Unfortunately, sometimes help isn't always that helpful!

When I was *metaphorically* "drowning" recently, I was sent the following "help":

-A casket full of "Happy Pills" from a doctor. They made me feel better, but also panic. They didn't solve any problems, just made me feel more comfortable floating in the choppy waters for a limited time.

-A flotation ring with the words: "How does it make you feel?" written around the circumference. This was "thrown" to me by a therapist. This aid soon sank (it *metaphorically* had a hole in it, so was therefore no practical use what-so-ever). It also didn't solve any problems in a sensible, practical way.

-At my first school, I was "thrown" a deflated life jacket that said:
"You'll never amount to anything because you have AS and social difficulties."
That promptly "sank". A belief like that wasn't even worth holding on to. Even if they did call me "special", I knew it wasn't meant as a compliment.


This is why learning personal survival "at sea" is so important!
You can't always rely on other people to rescue you or throw you the right (practical) aids from some underfunded "rust bucket"!


fiddlerpianist wrote:
AmberEyes wrote:
It also seems bizarre also that there's no objective physical test for this medical diagnosis. That point made me feel very skeptical about the whole thing, but I still think that there must be something to all of this.
Science isn't there yet, though I don't know if it ever will be. Also, syndromes by themselves are not really objective. They are simply a grouping of symptoms together, sometimes without a known cause.


Williams, Downs and Fragile X are syndromes with known identifiable genetic causes and markers. Those are objective and can be proven by physical tests, so it is possible to define syndromes in this way.

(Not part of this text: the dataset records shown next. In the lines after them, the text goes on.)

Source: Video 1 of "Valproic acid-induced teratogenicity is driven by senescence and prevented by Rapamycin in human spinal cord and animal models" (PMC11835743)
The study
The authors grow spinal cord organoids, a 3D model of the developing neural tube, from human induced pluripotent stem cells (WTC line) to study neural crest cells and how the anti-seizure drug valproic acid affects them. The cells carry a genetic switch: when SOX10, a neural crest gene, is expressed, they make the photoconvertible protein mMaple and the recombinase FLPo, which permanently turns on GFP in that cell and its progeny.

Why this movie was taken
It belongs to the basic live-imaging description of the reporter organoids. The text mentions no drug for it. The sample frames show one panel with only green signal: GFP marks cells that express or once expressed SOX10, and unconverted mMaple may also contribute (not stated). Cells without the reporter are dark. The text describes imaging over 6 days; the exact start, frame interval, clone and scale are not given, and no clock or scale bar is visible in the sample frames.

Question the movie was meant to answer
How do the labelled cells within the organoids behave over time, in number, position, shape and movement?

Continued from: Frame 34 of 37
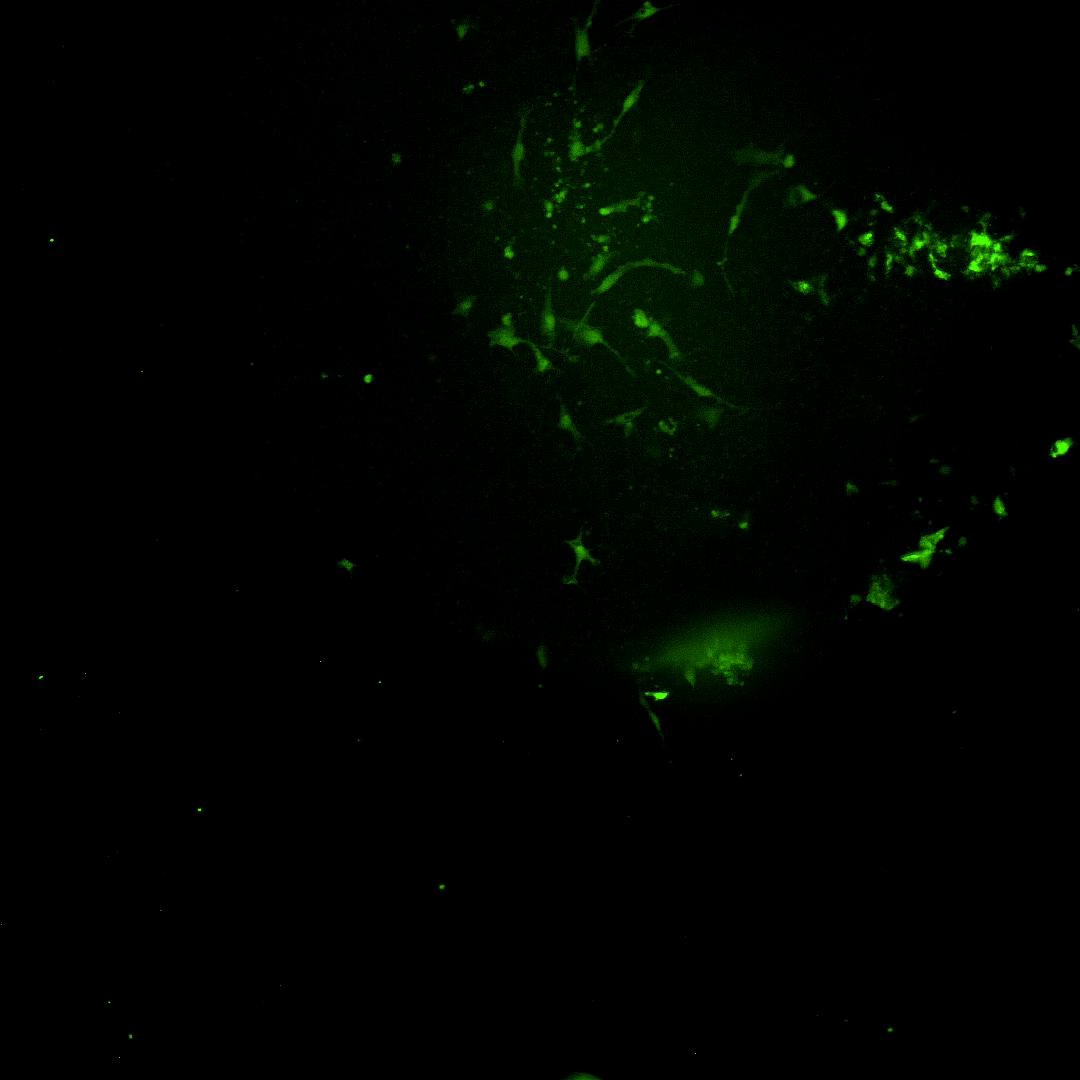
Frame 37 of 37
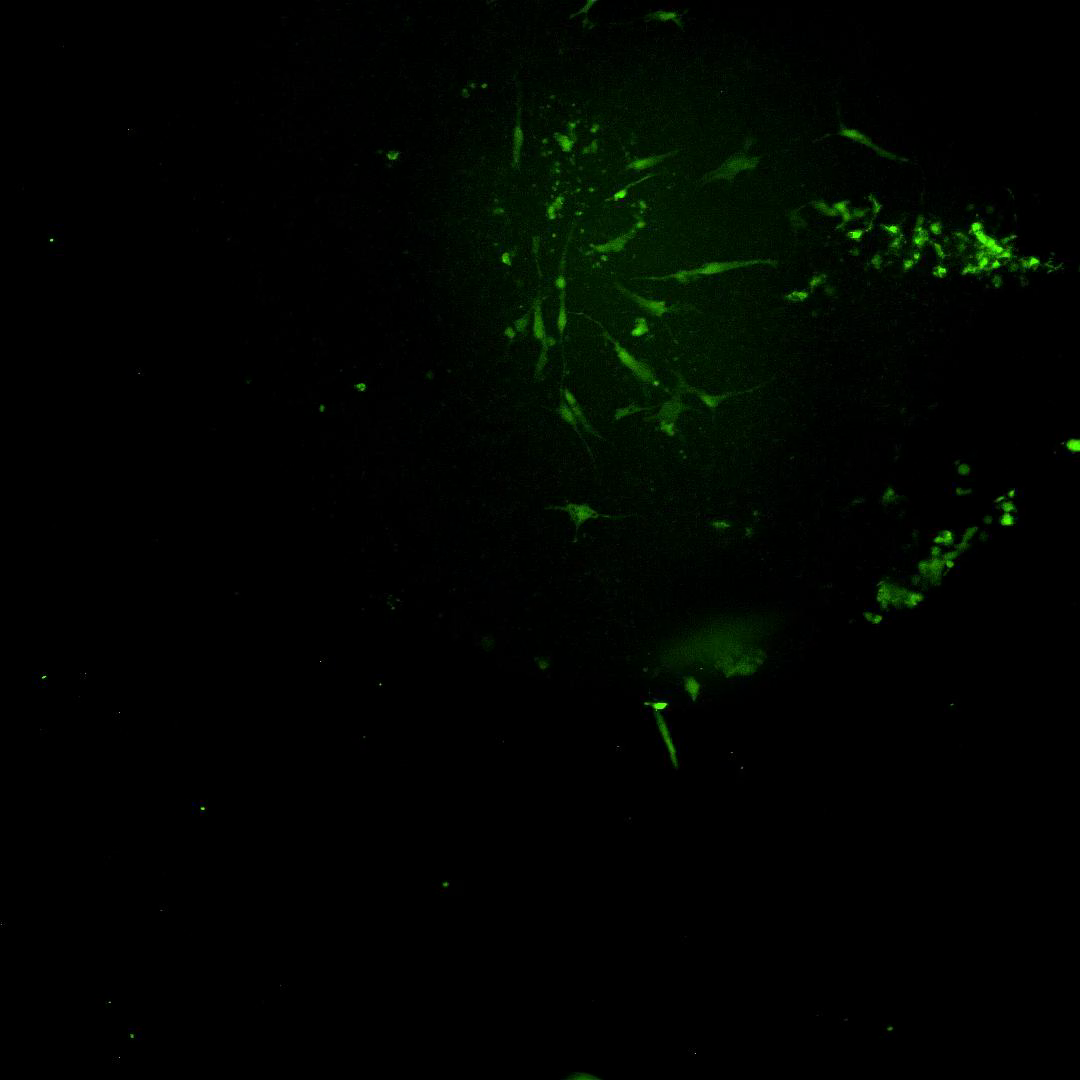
Crest-lineage cells end the movie still migrating, with changeable directions. The long curved cell in the looser patch straightens and advances steadily toward the compact patch, narrowing the gap. Another spindle crosses a spread neighbour and ends along the compact patch's flank, although their overlap leaves identities uncertain. The newly isolated star-shaped cell contracts, re-extends on a new axis and drifts back toward the looser patch, so directed attraction to the third territory is not supported. The first emigrant stays a short, compact bar at that territory's border, barely moving. The spindle beside it lengthens outward as the deeper glow dims. In the companion red-channel movie the bar and the star keep the red signal but this spindle has none, so it is probably neither the emigrant's daughter nor another cell from the looser patch.

Alignment partly returns: the looser patch's spindles now fan out from its speckled core, so the earlier loss of order was temporary. They may be following matrix or avoiding neighbours. The fourth group draws into a denser chain of rounder cells, while an isolated cell becomes faint specks, probably dying.

Overall, the movie shows mesenchymal shape change, reversible migration, probable death and one probable division. New labelled territories appear, but net proliferation remains unproven.

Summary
In these organoids, SOX10 expression makes FLPo, which permanently switches on GFP, so the signal marks crest-lineage cells even after SOX10 falls. At frame 1 the labelled cells are small and numerous, in a loose patch and a compact one. By frames 5-7 some cells probably die, breaking into lasting fragments, while others extend processes. A cell leaves the loose patch by frame 12, travels roughly ten cell lengths in cycles of stretching and contracting, as expected of mesenchymal migration, and nearly stops after frame 27. A diffuse glow beyond the loose patch (frames 9-12) precedes a third labelled territory there (frames 14-21), so labelled tissue coming into focus probably contributes. A fourth group appears between there and the compact patch by frame 23. From frame 23 to the end, cells disperse, reverse and touch briefly, while the compact patch stays clustered. One cell very probably divides at frames 27-30. By frame 37 the loose patch holds fewer, larger, long-processed spindle cells around speckled remains. The frame interval is unknown; 37 frames over six days would mean about four hours each.

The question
The movie answers this partly. Shape and movement are clearest: cells switch between compact, bipolar and branched forms (frames 1, 7, 21, 37) and migrate individually, reversibly and without one shared direction (frames 12, 23-25, 34-37). Position changes too, as the loose patch spreads and sends cells into the gap between the original patches (frames 29-37), while the compact patch largely holds its place. Number is least certain. Resolved bodies in the loose patch fall from roughly 80-100 early (frames 1-12) to 50-70 late (frames 22-37), with fragments still inflating the late count, while labelled groups appear elsewhere. One division is well supported: a rounded cell lengthens and is replaced by two bodies that share its GFP about equally, though one of them soon fragments. One focal view cannot separate death, dispersal and cells leaving focus.

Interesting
First, the two original patches diverge: one opens into solitary spindles while the other stays clustered. They may differ in adhesion, crest maturity or surroundings. In the companion red-channel movie of the same field, probably converted mMaple, the signal lasts in the loose patch but nearly vanishes from the still-bright compact patch, so their reporter history or light exposure also differs. The difference is clear, its cause unknown. Embryonic crest gains contact inhibition through a switch from E- to N-cadherin [PMC4552721], so staining for cadherins, SOX10 and matrix, or perturbing N-cadherin, would test this.

Second, the surviving loose-patch cells become larger and often bipolar. This could be early glial or mesenchymal differentiation, or simply spreading on a new substrate. I am confident of the shape change, but not of fate. Tracking cells and then staining for S100B, PDGFRA and neuronal markers would separate these.

Third, the compact patch and the late groups form an arc around one side of the loose patch (frames 25-37). It may trace an organoid rim where crest cells arise or collect; confidence is low because unlabelled tissue is invisible. The companion movie argues against these groups coming from the loose patch: emigrants keep the red signal, whereas the late groups lack it, apart from unexplained flashes in the third territory (frames 14 and 25) that fade within about two frames. Brightfield or membrane-labelled volume imaging would reveal the boundary and focus effects, and a live SOX10 reporter would distinguish new activation from cells already labelled at depth.

The thing is, I believe that there may be many distinct genetic conditions currently under the umbrella of "Aspergers" because the definition itself and the genetics involved may be diffuse and polygenetic. Perhaps the definition at the moment is more cultural with traits spread throughout the population.

From anecdotal experience, and what I've seen on this site, I believe that there is a physical phenotype for a genetic condition that's currently under the name of "Aspergers". I also wonder if there's a connection between AS and myopia in some people because I've noticed this with other genetic conditions. I'm not an expert on this, I've just studied very basic genetics/biology. There may even be several physical and behavioural phenotypes. There may even be people in between phenotypes who have both NT and AS temperaments/characteristics. There may be many capable people "object orientated" minds out there.

That's what it looks like from where I'm standing anyway *metaphor*.


I agree. I experience frustration when my family, particularly my father, insists that all my problems in life are due to one particular diagnosis I received when I was five years old. Though I'm certain that I am on the autism spectrum, one particular diagnosis is far from explaining me and all the troubles I have in life. The only universal trait that seems to apply to most people on the spectrum is a higher level of variance across different areas of functioning.

My most debilitating issue is my inability to handle stress or social conflict without having to make a choice between avoiding people or becoming violently angry with people. My anxiety and emotions get in the way of functioning. I don't think this particular trait of mine is 100% related to the autism spectrum. Most aspies I've met are not as angry, sensitive, and emotionally reactive as I am. Some seem emotionally under-reactive and put up with abuse from people that makes my blood boil to even read.